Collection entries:
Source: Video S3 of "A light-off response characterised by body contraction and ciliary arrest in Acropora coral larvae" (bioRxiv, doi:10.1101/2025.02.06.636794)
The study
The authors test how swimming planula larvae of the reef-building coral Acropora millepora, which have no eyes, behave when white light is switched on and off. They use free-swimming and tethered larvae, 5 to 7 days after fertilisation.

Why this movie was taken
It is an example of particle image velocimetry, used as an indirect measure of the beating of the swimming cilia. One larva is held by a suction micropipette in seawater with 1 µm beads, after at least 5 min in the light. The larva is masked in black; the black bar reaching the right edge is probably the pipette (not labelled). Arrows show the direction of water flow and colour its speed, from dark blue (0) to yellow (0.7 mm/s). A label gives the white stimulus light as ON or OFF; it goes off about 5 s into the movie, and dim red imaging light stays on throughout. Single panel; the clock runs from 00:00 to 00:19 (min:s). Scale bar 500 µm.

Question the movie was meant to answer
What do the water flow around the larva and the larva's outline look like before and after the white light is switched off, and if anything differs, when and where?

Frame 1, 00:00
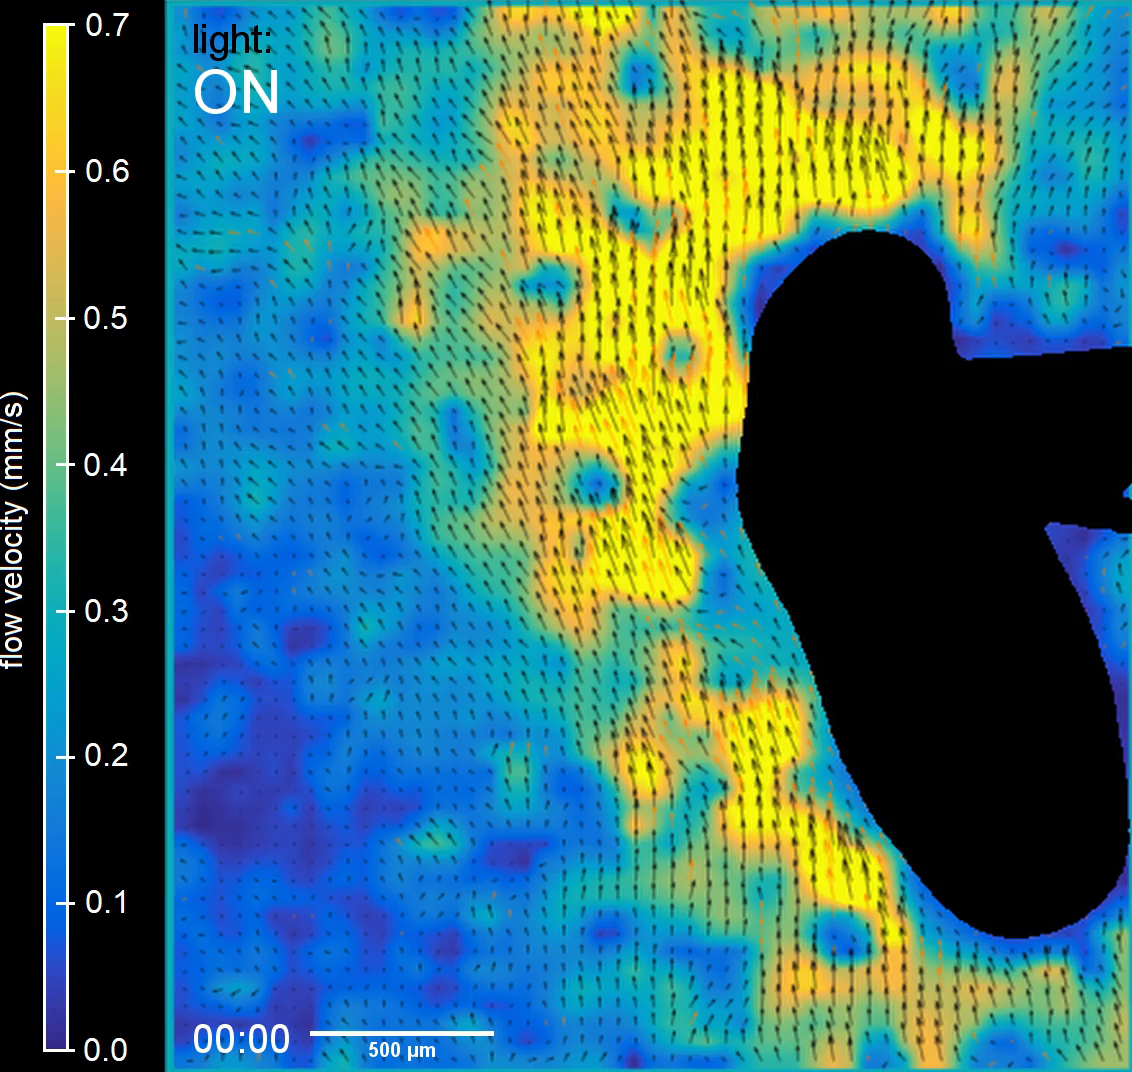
The planula is a ciliated, free-swimming coral larva. Its outer epithelium bears a dense coat of motile cilia over an inner gastrodermis, with a nerve net and, in other cnidarian planulae, contractile epithelial cells that can change body shape. A free larva swims with its aboral end leading as its cilia drive water toward the oral end. Held by the pipette, this larva cannot swim, so its ciliary thrust moves the surrounding water instead. At this scale viscosity damps flow within a fraction of a second, so bead speed should follow ciliary activity closely, although it cannot separate beat frequency from stroke direction or coordination. The experiment asks whether an eyeless larva changes this drive, or its shape, when light is lost.

In the light, the cilia are pumping strongly: water is drawn in past the lower end, runs along the free flank and leaves beyond the upper end, exceeding about 0.7 mm/s in places and falling to 0.1–0.2 mm/s far from the body. This direction suggests that the lower end is aboral, though no marker confirms it. The body is elongated, with a gently bent flank. Slow patches within the stream and at the mask edge are probably tracking gaps, not idle cilia.

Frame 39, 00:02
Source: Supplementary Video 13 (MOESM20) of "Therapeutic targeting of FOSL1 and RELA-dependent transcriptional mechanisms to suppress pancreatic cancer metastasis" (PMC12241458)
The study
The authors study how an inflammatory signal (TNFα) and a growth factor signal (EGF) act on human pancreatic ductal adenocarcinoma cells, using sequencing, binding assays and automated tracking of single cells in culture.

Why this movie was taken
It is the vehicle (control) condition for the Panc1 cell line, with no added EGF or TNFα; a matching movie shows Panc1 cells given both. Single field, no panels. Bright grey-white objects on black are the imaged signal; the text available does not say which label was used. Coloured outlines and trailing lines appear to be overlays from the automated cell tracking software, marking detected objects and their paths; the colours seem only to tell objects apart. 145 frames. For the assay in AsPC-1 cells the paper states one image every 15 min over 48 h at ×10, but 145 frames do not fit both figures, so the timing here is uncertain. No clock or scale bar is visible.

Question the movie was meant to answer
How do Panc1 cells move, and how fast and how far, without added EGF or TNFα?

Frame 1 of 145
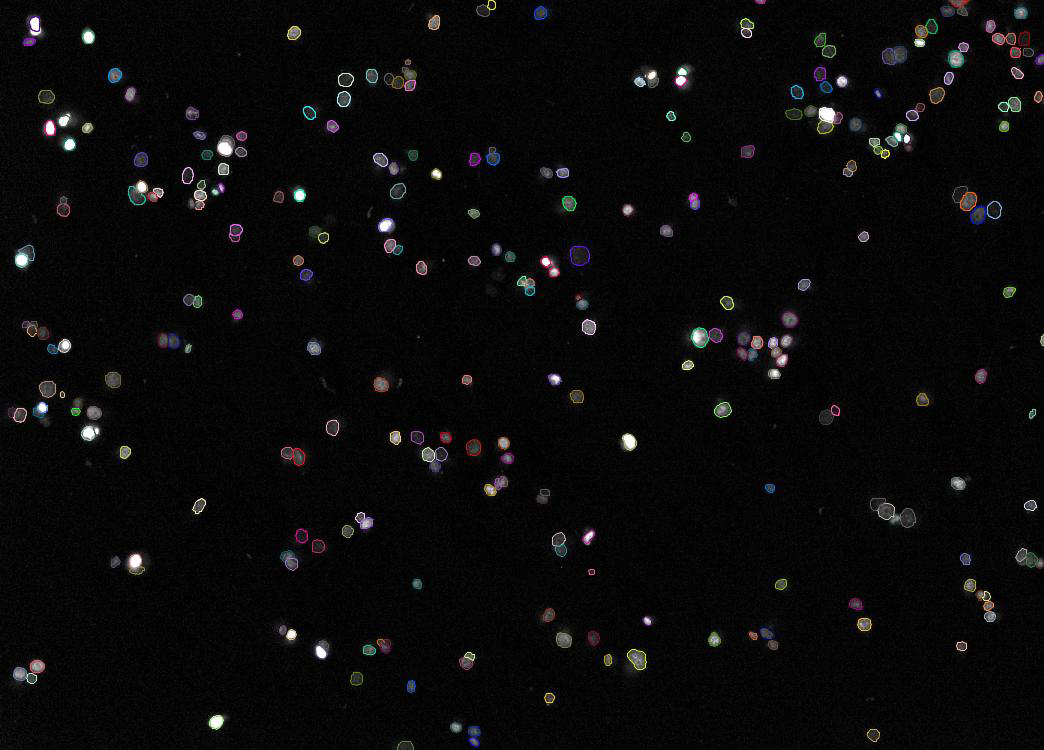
These are human Panc1 pancreatic cancer cells, a line known from other work to carry mutant KRAS and p53 and to have partly mesenchymal features. Such cells crawl by pushing out actin-rich protrusions, gripping the substrate through integrins and pulling the rear forward with myosin. EGF generally speeds this cycle through EGFR, ERK and PI3K, while TNFα acts largely through NF-κB and can alter adhesion and motility genes. Neither is added here, so the movie probes baseline motility, driven by whatever the mutant KRAS, the medium and the cells' own secreted factors sustain.

At the start the population is sparse, with single cells, touching pairs and small loose clusters separated by wide open ground, so most cells have room to move and only some are held by neighbours. The labelled bodies are compact, round to oval and lack visible protrusions. The label is probably nuclear, in which case the crawling edge would be invisible and touching pairs could be recent sisters or binucleate cells; freshly plated, rounded whole cells remain possible. Signal varies widely: the small, very bright bodies may be condensed mitotic or dying cells, or simply heavily labelled ones. No paths have accumulated, so motility cannot yet be judged.

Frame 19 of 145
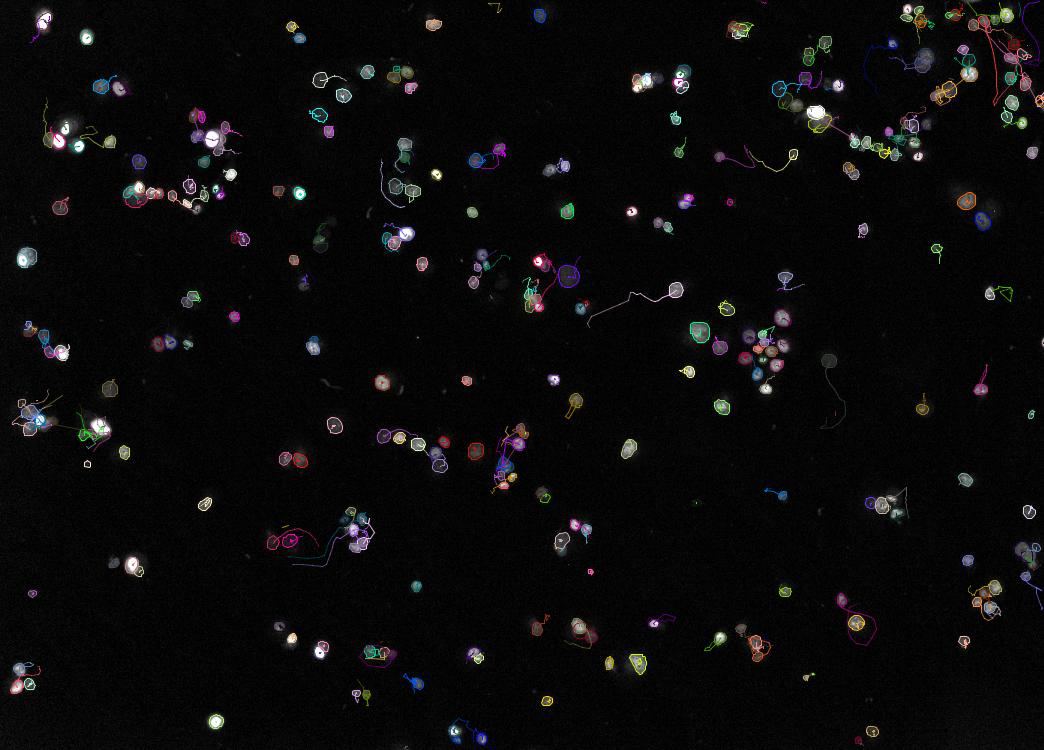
Without added EGF or TNFα, a minority of Panc1 cells crawl well, while most only jiggle in place. One isolated cell right of centre covers several body widths, quickly at first, then pauses before resuming, while its neighbours barely shift. That argues against drift or flow and suggests each cell's own cycles of polarisation and adhesion. At 15–20 min per frame, this interval would be about 4.5–6 h.

A touching pair left of the lower centre travels together along nearly the same path, turns, joins a small cluster by about frame 10, and then stays there. The pair is probably coupled sisters or one binucleate cell, and contact probably holds them once they arrive. Their smooth travel as compact bodies fits a nuclear label, with protrusions unseen.

Near the top, left of centre, one cell divides: its rounded body condenses to a small bright bar in frames 10–12, splits into two bright bodies at frame 13, and these swell and dim beside each other by frame 19. A bar that splits and then decondenses is what chromosomes do, so the label very probably marks chromatin. Long straight jumps in crowded areas are probably tracker identity swaps rather than fast cells.

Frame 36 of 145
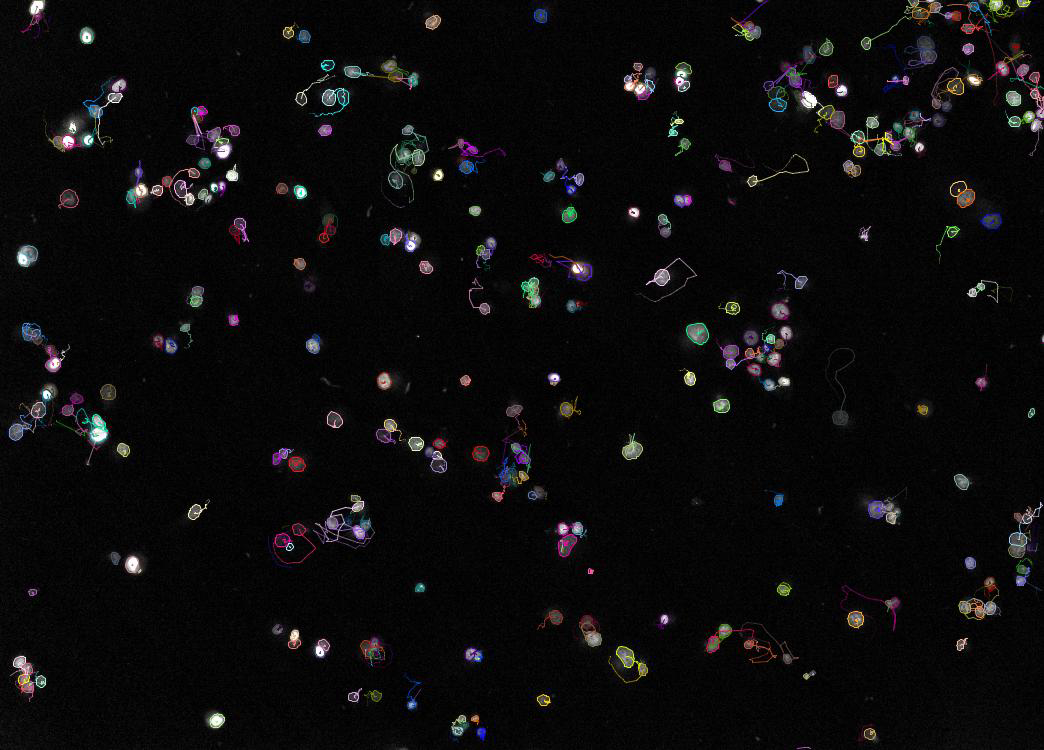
Baseline Panc1 movement now looks weakly persistent: the motile cells keep crawling but do not hold a direction. The isolated cell right of centre turns back around frames 25–30 and ends near ground it had already crossed, and a faint cell further right hooks round and retraces its route. Each has probably lost its leading edge and repolarised elsewhere, as expected without an external gradient. Net displacement therefore understates the distance crawled. Most isolated cells still barely shift.

The cluster left of lower centre holds its members only loosely: one body moves out beyond its edge by frame 22, turns back, condenses by frames 24–26 and splits into two small parallel bodies by about frame 27, probably a division at the cluster's margin.

Just above that cluster, one body of a pair becomes compact and bright by frame 24, then is replaced by two small adjacent bodies by frame 27. This is a second division in the same few frames, so proliferation continues without added EGF. The daughters stay together, which supports some close pairs being sisters.

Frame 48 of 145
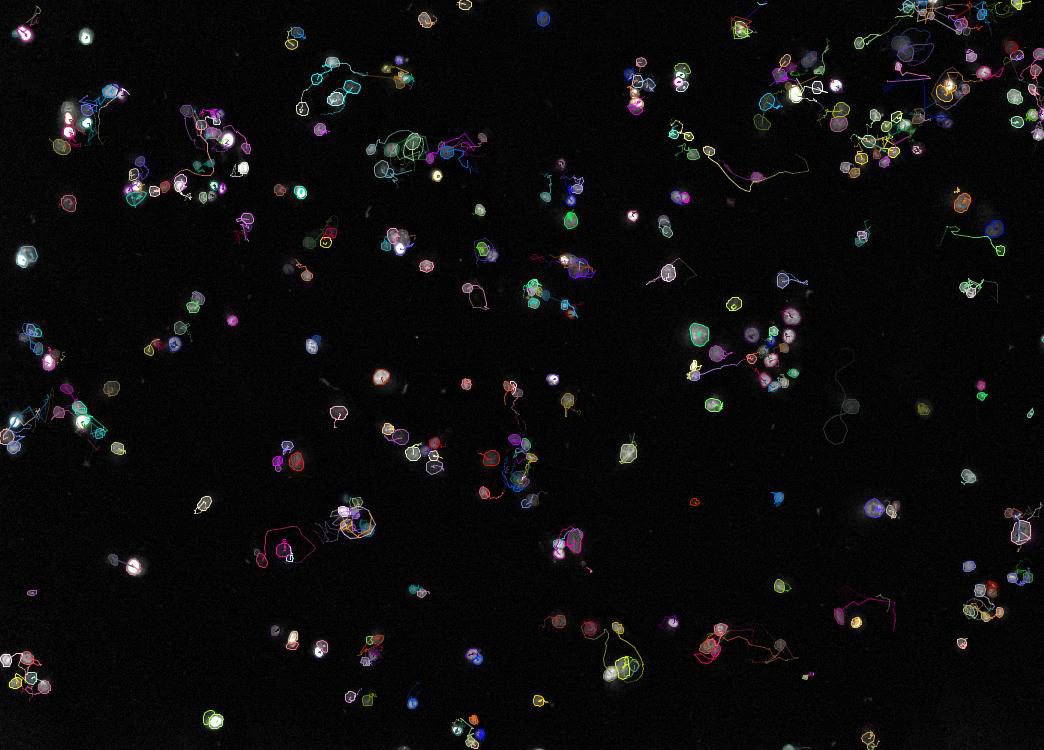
Without added EGF or TNFα, individual Panc1 cells are switching between crawling and resting, rather than splitting into fixed fast and slow types. The isolated cell right of centre, among the best movers earlier, now hardly shifts. A cell near the right edge reverses and crosses several body widths in the same 3–4 h. The faint cell between them curls through a loop and ends near its start. Leading edges probably form and collapse on their own, with no external cue to hold them.

Contact redirects movement without stopping it. In the left half, above the middle, a sharply focused body and a blurrier, brighter neighbour circle each other through about one full turn between frames 36 and 48, roughly 3–4 h per turn. Their different look argues against a tracker swap. In other cancer cells, touching pairs rotate like this when self-propulsion is combined with adhesion (PMC8491951), so these are probably adherent cells with offset fronts.

In the upper left, one body condenses and becomes two between frames 38 and 40, and another probably does so around frames 44–46, so division continues.

Several very bright, isolated bodies stay bright and still throughout, too long for ordinary mitosis; heavily labelled or dying cells fit better.

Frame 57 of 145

What needs to be done
All lines with the word "Video" must be located in the data and copied.

Written answer
Source: Video S3 of "A light-off response characterised by body contraction and ciliary arrest in Acropora coral larvae" (bioRxiv, doi:10.1101/2025.02.06.636794)
Source: Supplementary Video 13 (MOESM20) of "Therapeutic targeting of FOSL1 and RELA-dependent transcriptional mechanisms to suppress pancreatic cancer metastasis" (PMC12241458)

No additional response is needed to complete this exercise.